Другие подходы к локально misexpressing генов, таких как фокусное uncaging УФ и локализованные инструменты heatshock (лазерная или паяльником), предлагают альтернативные способы манипулирования экспрессию генов и маркеров в небольшой группе клеток, ^7-9, однако клеточной трансплантации устанавливает Окончательный анализ среды, свободной от какой-либо травмы, индуцированных УФ, лазерной или тепла принятия клеточной трансплантации более контролируемой экспериментальный подход. В заключение, мы нашли процедуры клеточной трансплантации быть важной частью нашей нервной исследования биологии. Создание клонов клеток с различными свойствами, является важным инструментом для развития биологии в решении фундаментальных вопросов клеточной поведения, функции генов и клеточной автономии.

Materials

Name	Type	Company	Catalog Number	Comments
Petri dishes	Tool	Fisher Scientific	08-757-13	100 x 15 mm
Glass bottom culture plates	Tool	MatTek Corp.	P35G-1.5-2.0-C	35 x 15mm, No 1.5, Uncoated, Gamma-irradiated
Wide Bore Glass Pasteur pipets	Tool	Fisher Scientific	63A-53-WT
Glass filament capillaries for trough molds (without filament) and injection needles (with filament)	Tool	World Precision Instruments, Inc.	1B150F-4	4 in. (100 mm), 1.5 / 0.84 OD/ID (mm)

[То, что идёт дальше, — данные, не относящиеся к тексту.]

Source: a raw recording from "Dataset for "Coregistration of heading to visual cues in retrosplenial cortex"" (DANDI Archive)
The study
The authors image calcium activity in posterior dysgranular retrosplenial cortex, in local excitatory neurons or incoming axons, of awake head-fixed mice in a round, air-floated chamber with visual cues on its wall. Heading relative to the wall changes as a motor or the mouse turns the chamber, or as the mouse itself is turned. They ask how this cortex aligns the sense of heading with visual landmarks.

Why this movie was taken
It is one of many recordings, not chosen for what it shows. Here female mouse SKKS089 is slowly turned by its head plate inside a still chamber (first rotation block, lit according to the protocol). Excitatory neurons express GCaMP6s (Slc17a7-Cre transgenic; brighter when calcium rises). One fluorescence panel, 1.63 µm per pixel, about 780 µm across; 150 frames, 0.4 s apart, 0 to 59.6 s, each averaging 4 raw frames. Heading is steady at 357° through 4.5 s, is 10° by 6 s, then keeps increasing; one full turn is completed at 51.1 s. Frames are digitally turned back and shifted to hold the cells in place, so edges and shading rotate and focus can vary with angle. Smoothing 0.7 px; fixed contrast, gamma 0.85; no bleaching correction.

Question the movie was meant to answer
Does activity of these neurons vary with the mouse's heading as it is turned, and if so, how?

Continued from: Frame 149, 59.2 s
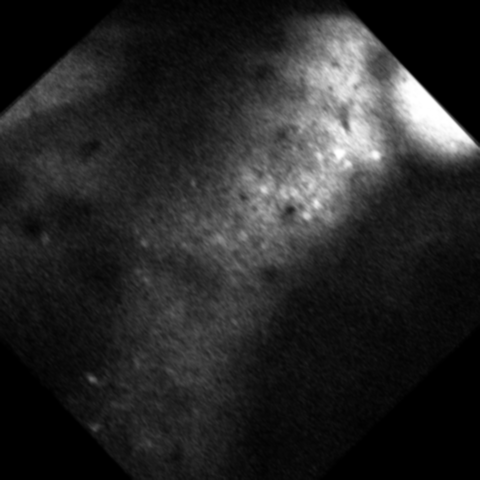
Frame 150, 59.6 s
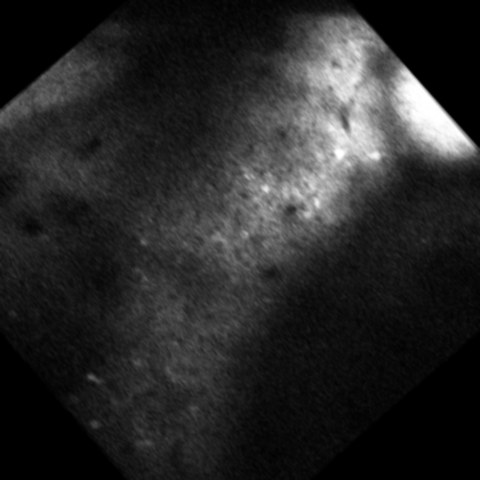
The two strongest central-band neurons, one below the slit-like vessel and one at the dark edge near the bright patch, hold their calcium signal over this last step of about 2°. They have now been bright for over two seconds, which still favours sustained spiking.

The other changes are probably mostly focal. A small soma just below the first cell weakens within 0.4 s, and one beside the round vessel softens slightly. Meanwhile the slit-like vessel and a vessel higher in the band sharpen, and several fine spots and short processes, probably small somata or neurites, appear together in the lower cluster. The earlier brightening beside the round vessel had already lasted about two seconds, so this small loss does not undo it.

Overall, the movie shows cells differing in when and how long they are active during rotation. Over the 47° revisited, one early bright soma was active again but most cells from the first pass were not, although the vessels look much alike. That gives little support to strict heading locking, yet one short overlap cannot exclude unreliable or broad tuning. Since focus and brightness themselves change with angle, and turning speed varies, repeated turns with matched cells are needed to separate heading from time, arousal or self-motion.

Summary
Excitatory retrosplenial neurons combine visual, head-direction and self-motion input. Their spiking admits calcium, which GCaMP6s reports with a lag and slow decay. Some cells were already active while the mouse sat still, so rotation did not start all the activity. From about 5 s, activity passed among cells as the mouse turned, and central-band cells rose and faded at different times through 19.2 s. At 19.6-20.0 s a set of lower somata came into view together, and they were lost together by 44.8 s (about 110-305°). Within that time neighbours still traded activity. The diffuse glow around them rose about fivefold to a peak near 180° and fell back by 48 s, so tilt and shading that turn with the field probably set when this region was visible. Brief upper-band transients peaked near 34 s. One round central soma stayed bright from 28.4 to 44.8 s (about 120°), and its site, reduced to a thin streak, stayed bright until about 52 s. After the full turn at 51.1 s, the soma of the early bright pair was active again, with mostly different cells around it.

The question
The movie answers this partly. Activity does vary during rotation, cell by cell: some transients last a few seconds (7-10 s, 33-36 s), others span about 120° (28.4-44.8 s), and neighbours change oppositely while vessels stay fairly steady (10.8-19.2 s, 36.8-39.6 s). Heading was not shown to be the cause. Over the 47° revisited, the soma bright at 0-6.4 s returned at 51.2-56.4 s, but it was also bright at many other headings. Of 31 sites active at 5.2-10.4 s, only 5 were active again at 52-59.6 s, close to the 3 expected by chance, although vessels were well aligned. Optics do follow heading: background patterns recorded more than 20 s apart were most alike at the same heading (correlation 0.50) and least alike at opposite headings (0.31). In a recording of this mouse with the chamber turned instead, they were equally alike at all headings (0.49). Focus and shading could therefore imitate tuning.

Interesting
1. Two central-band sites are active for long or repeatedly: one across about 120°, and the pair's site at 0-6, 14-25, 33-35, 38-48 and 51-56 s. They could carry broad, multi-peaked or heading-independent signals. In other mice, tuning to angular head velocity is common in this cortex during passive turning [PMC8823706], and speed here varied from about 5 to 11° per second. I am fairly confident of the persistence, less that each site is one cell. Turns in both directions at several speeds, with pupil tracking and a stationary control, could separate these.

2. Close neighbours change oppositely (22.8-23.6 s, 48.4-50.0 s). Nearby cells may receive different inputs, without a smooth local map of heading. I am moderately confident. Matched-cell tuning compared with distance between cells, after neuropil subtraction, would test this.

3. Lower somata dominate at about 110-300° and the central band at other headings. This looks regional, but the glow's smooth once-per-turn rise and fall makes an optical cause likelier than a difference in input. Labelled vessels with a reference volume, as used to correct depth shifts in visual cortex [PMC7318612], repeated in darkness and with rotated wall cues, could decide.

Transplant Capillaries (TransferTip)	Tool	Eppendorf	83000122-8	Type IV, sterile, Int. 15μm; 20 degree bend
Transplant mold	Tool	Adaptive Science Tools	PT-1	150 triangular divots to hold individual embryos
Agarose, Type I	Reagent	Sigma-Aldrich	A6013-250G	1.5% agarose made in EM
(Antibiotic) Embryo Medium	Reagent			See Westerfield, 2007
Phosphate Buffer	Reagent			See Westerfield, 2007
Watchman Forceps	Tool	Fine Science Tools		100+mm tip (dull), 50mm tip
Rhodamine B Dextran	Lineage tracer dye	Molecular Probes, Life Technologies	D1824	MW 10,000 Da, lysine-fixable, red (590nm) fluorescent dye excited with green (570nm) light
Dissecting Microscope	Microscope	Olympus Corporation	SZX7
Fluorescent Stereo Microscope	Microscope	Carl Zeiss, Inc.	Lumar	Fully Automated Joystick Controlled (Sycop)
Transplant Apparatus	Tool	Eppendorf	AirTram
Automated Micromanipulator	Tool	Eppendorf	TransferMan NK2	Joystick Controlled
Micromanipulator	Tool	Applied Scientific Instrumentation	00-42-101-0000	MM33 Right
Microinjector with Back Pressure Unit	Tool	Applied Scientific Instrumentation	MPPI-2 BPU
Flamming/Brown Micropipet Puller	Tool	Sutter Instrument Co.	Model P97	Program: Heat 550; Velocity 200; Time/Delay 200; Pull force 120.